**WHAT TO DO**
Below are some records; output exactly the lines from the line with "The heart shows" to the line with "Frame 20, 80.098 h", both ends kept, and nothing more.

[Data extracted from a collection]

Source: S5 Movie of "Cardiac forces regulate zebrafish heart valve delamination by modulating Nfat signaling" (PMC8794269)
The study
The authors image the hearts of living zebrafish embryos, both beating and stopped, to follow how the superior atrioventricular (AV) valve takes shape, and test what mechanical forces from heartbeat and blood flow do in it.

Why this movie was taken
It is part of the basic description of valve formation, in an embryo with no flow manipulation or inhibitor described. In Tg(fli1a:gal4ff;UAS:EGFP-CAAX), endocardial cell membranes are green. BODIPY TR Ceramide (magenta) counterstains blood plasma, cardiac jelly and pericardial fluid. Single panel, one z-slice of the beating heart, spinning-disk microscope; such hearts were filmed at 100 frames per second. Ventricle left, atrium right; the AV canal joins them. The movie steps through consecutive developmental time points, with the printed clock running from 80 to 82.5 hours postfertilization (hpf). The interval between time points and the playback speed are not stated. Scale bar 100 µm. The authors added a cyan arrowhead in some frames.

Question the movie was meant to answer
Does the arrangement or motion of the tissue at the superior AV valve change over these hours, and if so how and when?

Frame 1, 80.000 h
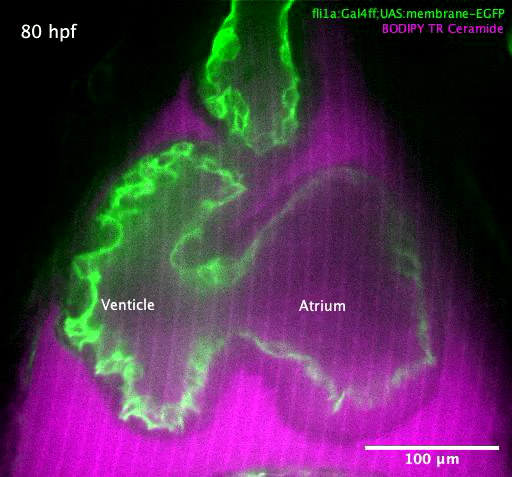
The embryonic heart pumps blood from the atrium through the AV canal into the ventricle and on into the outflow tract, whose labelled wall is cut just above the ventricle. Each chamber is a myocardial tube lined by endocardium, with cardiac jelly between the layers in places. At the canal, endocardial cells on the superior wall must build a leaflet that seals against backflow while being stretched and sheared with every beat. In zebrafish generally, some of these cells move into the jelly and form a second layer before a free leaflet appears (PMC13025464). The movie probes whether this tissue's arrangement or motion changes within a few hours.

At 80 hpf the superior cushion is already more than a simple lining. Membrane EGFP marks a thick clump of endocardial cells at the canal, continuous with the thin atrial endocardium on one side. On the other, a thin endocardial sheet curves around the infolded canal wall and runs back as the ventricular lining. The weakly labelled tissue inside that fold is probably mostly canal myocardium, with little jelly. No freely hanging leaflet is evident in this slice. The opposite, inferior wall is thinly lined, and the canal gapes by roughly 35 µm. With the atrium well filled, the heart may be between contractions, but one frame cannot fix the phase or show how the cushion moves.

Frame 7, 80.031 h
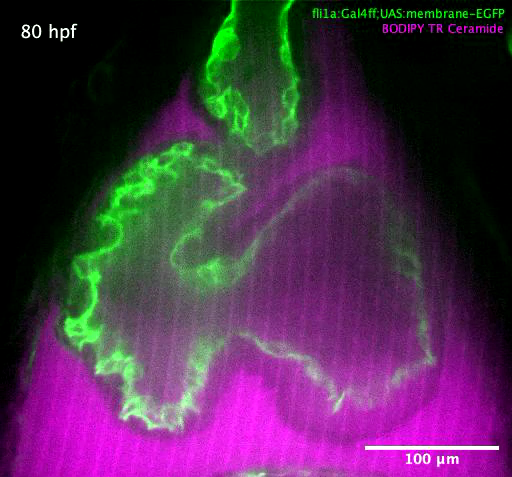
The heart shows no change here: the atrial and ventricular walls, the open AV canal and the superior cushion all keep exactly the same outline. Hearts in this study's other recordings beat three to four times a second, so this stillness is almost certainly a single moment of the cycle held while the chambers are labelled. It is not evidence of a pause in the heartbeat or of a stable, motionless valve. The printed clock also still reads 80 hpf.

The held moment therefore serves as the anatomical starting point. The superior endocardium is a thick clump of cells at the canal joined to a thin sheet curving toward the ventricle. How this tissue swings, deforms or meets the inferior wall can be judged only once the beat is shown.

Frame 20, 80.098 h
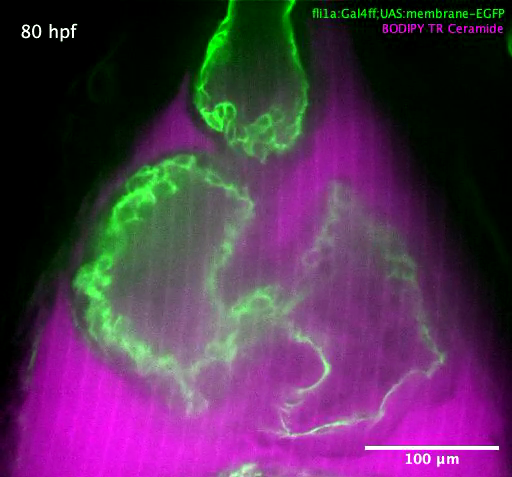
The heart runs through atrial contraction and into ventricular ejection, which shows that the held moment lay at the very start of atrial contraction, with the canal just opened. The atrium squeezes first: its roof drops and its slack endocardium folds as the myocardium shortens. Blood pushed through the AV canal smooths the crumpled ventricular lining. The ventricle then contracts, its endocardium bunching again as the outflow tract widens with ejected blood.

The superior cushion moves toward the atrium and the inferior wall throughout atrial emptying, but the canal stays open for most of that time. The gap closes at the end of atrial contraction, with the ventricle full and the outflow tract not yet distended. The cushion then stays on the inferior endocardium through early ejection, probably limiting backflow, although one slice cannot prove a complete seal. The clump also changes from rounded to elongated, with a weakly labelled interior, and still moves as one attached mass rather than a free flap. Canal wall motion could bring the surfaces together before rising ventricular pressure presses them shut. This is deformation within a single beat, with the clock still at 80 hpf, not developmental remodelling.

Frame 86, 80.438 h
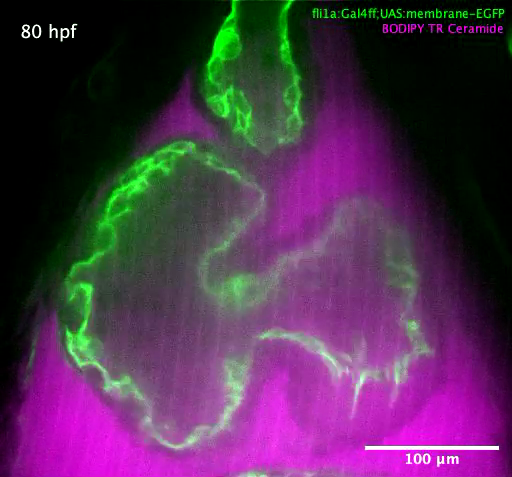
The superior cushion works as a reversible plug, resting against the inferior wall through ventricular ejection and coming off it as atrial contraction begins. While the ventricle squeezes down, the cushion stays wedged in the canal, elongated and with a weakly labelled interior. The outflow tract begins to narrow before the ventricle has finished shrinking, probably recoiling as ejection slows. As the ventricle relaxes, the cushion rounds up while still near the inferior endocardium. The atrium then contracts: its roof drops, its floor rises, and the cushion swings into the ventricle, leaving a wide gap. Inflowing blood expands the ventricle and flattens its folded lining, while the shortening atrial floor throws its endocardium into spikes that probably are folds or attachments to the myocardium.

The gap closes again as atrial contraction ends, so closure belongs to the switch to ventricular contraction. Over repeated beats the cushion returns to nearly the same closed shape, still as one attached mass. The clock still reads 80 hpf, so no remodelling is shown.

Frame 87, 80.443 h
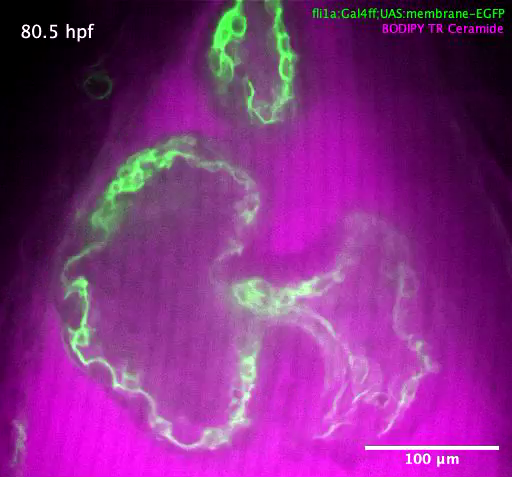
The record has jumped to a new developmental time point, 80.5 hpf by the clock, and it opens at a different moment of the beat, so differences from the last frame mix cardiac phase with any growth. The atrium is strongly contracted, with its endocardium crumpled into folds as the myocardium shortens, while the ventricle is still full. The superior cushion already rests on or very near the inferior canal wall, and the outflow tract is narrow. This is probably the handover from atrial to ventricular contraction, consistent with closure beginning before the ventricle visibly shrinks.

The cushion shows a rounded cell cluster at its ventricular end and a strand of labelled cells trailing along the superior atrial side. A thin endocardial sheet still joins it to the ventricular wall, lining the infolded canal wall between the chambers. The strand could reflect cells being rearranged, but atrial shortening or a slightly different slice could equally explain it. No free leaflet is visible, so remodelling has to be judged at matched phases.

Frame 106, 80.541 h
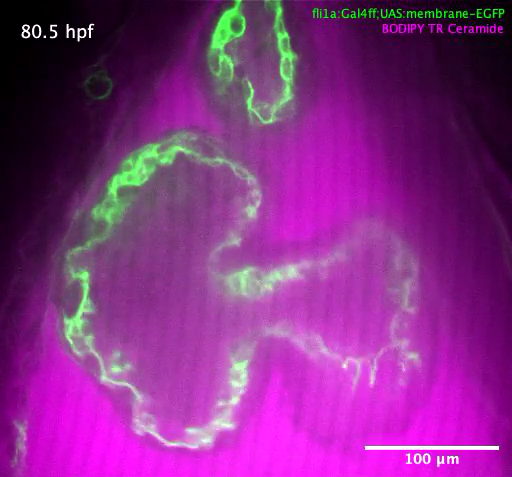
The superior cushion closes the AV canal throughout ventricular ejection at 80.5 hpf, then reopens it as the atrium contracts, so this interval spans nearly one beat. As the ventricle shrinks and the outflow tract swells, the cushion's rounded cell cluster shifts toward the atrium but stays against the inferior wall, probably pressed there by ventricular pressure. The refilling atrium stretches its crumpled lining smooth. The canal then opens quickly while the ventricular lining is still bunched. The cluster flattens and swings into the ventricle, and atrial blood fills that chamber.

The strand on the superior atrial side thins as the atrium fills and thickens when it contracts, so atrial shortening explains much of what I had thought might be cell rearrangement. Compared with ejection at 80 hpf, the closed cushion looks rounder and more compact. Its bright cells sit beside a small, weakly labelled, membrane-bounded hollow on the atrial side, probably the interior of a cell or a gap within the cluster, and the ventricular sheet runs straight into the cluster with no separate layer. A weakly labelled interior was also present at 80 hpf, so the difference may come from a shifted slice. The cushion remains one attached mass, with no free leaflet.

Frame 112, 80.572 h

**WORKED SOLUTION**
The heart shows no change here: the atrial and ventricular walls, the open AV canal and the superior cushion all keep exactly the same outline. Hearts in this study's other recordings beat three to four times a second, so this stillness is almost certainly a single moment of the cycle held while the chambers are labelled. It is not evidence of a pause in the heartbeat or of a stable, motionless valve. The printed clock also still reads 80 hpf.

The held moment therefore serves as the anatomical starting point. The superior endocardium is a thick clump of cells at the canal joined to a thin sheet curving toward the ventricle. How this tissue swings, deforms or meets the inferior wall can be judged only once the beat is shown.

Frame 20, 80.098 h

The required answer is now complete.